[Dataset entries]
=== Section Start ===

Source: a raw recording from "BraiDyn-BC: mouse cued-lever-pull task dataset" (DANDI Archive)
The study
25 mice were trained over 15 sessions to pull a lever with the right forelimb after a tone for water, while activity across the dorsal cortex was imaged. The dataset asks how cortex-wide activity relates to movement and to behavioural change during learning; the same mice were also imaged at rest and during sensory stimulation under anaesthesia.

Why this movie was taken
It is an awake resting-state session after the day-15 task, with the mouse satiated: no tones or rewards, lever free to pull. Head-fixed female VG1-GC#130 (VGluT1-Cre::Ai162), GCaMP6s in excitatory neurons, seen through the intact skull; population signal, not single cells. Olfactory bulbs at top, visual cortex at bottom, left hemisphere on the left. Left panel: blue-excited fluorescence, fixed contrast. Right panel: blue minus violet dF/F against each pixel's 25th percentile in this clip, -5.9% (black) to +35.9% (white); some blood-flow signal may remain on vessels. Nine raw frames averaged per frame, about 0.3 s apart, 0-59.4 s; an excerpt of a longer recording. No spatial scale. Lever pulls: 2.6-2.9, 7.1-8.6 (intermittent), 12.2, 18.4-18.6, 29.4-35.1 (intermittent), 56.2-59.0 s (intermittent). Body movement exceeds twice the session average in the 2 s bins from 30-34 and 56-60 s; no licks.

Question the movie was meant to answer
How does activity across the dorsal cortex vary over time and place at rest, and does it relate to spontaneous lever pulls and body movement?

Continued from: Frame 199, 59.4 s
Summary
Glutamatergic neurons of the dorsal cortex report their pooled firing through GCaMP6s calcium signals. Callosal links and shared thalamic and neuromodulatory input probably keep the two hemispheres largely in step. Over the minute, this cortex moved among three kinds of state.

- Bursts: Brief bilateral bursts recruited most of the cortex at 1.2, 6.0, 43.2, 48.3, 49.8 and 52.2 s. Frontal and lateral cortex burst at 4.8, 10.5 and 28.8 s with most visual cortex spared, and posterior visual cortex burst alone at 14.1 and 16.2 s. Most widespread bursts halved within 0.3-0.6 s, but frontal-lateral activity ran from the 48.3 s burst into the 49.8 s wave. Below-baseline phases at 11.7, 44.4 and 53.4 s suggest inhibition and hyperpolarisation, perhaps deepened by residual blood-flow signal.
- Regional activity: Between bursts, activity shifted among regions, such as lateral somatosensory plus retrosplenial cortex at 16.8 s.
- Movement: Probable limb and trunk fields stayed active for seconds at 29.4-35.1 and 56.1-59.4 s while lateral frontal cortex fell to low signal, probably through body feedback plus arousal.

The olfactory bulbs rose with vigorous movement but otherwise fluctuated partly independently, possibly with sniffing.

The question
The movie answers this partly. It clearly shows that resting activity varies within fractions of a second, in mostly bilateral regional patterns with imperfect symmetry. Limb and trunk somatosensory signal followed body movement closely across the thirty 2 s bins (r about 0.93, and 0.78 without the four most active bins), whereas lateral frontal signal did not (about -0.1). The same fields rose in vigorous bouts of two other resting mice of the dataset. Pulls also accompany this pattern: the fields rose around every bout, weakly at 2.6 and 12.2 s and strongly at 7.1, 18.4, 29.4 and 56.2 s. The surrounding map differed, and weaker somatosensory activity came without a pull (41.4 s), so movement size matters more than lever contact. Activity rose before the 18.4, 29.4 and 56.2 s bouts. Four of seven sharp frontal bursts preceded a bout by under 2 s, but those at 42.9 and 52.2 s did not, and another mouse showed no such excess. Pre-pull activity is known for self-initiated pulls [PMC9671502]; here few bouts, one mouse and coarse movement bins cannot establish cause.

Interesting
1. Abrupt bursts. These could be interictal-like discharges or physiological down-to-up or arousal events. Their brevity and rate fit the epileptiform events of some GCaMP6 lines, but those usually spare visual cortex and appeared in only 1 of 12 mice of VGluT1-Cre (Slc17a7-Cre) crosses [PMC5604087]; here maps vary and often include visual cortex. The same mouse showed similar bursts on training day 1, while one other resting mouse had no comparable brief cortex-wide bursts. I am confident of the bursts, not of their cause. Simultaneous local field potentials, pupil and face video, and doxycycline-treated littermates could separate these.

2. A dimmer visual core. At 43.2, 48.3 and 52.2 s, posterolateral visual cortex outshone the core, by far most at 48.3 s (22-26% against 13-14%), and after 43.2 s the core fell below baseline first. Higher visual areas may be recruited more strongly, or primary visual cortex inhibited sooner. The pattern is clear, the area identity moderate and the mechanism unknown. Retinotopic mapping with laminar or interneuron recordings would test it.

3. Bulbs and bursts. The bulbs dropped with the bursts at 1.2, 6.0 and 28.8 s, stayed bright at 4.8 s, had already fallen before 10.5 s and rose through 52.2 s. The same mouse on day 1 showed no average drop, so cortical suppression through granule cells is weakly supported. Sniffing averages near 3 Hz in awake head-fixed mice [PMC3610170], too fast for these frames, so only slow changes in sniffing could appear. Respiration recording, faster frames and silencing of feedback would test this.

=== Section End ===

Every line from the first entry to the line containing "Continued from: Frame 199, 59.4 s" should be transcribed exactly, and nothing beyond it.

**Solved exercise:**
Source: a raw recording from "BraiDyn-BC: mouse cued-lever-pull task dataset" (DANDI Archive)
The study
25 mice were trained over 15 sessions to pull a lever with the right forelimb after a tone for water, while activity across the dorsal cortex was imaged. The dataset asks how cortex-wide activity relates to movement and to behavioural change during learning; the same mice were also imaged at rest and during sensory stimulation under anaesthesia.

Why this movie was taken
It is an awake resting-state session after the day-15 task, with the mouse satiated: no tones or rewards, lever free to pull. Head-fixed female VG1-GC#130 (VGluT1-Cre::Ai162), GCaMP6s in excitatory neurons, seen through the intact skull; population signal, not single cells. Olfactory bulbs at top, visual cortex at bottom, left hemisphere on the left. Left panel: blue-excited fluorescence, fixed contrast. Right panel: blue minus violet dF/F against each pixel's 25th percentile in this clip, -5.9% (black) to +35.9% (white); some blood-flow signal may remain on vessels. Nine raw frames averaged per frame, about 0.3 s apart, 0-59.4 s; an excerpt of a longer recording. No spatial scale. Lever pulls: 2.6-2.9, 7.1-8.6 (intermittent), 12.2, 18.4-18.6, 29.4-35.1 (intermittent), 56.2-59.0 s (intermittent). Body movement exceeds twice the session average in the 2 s bins from 30-34 and 56-60 s; no licks.

Question the movie was meant to answer
How does activity across the dorsal cortex vary over time and place at rest, and does it relate to spontaneous lever pulls and body movement?

Continued from: Frame 199, 59.4 s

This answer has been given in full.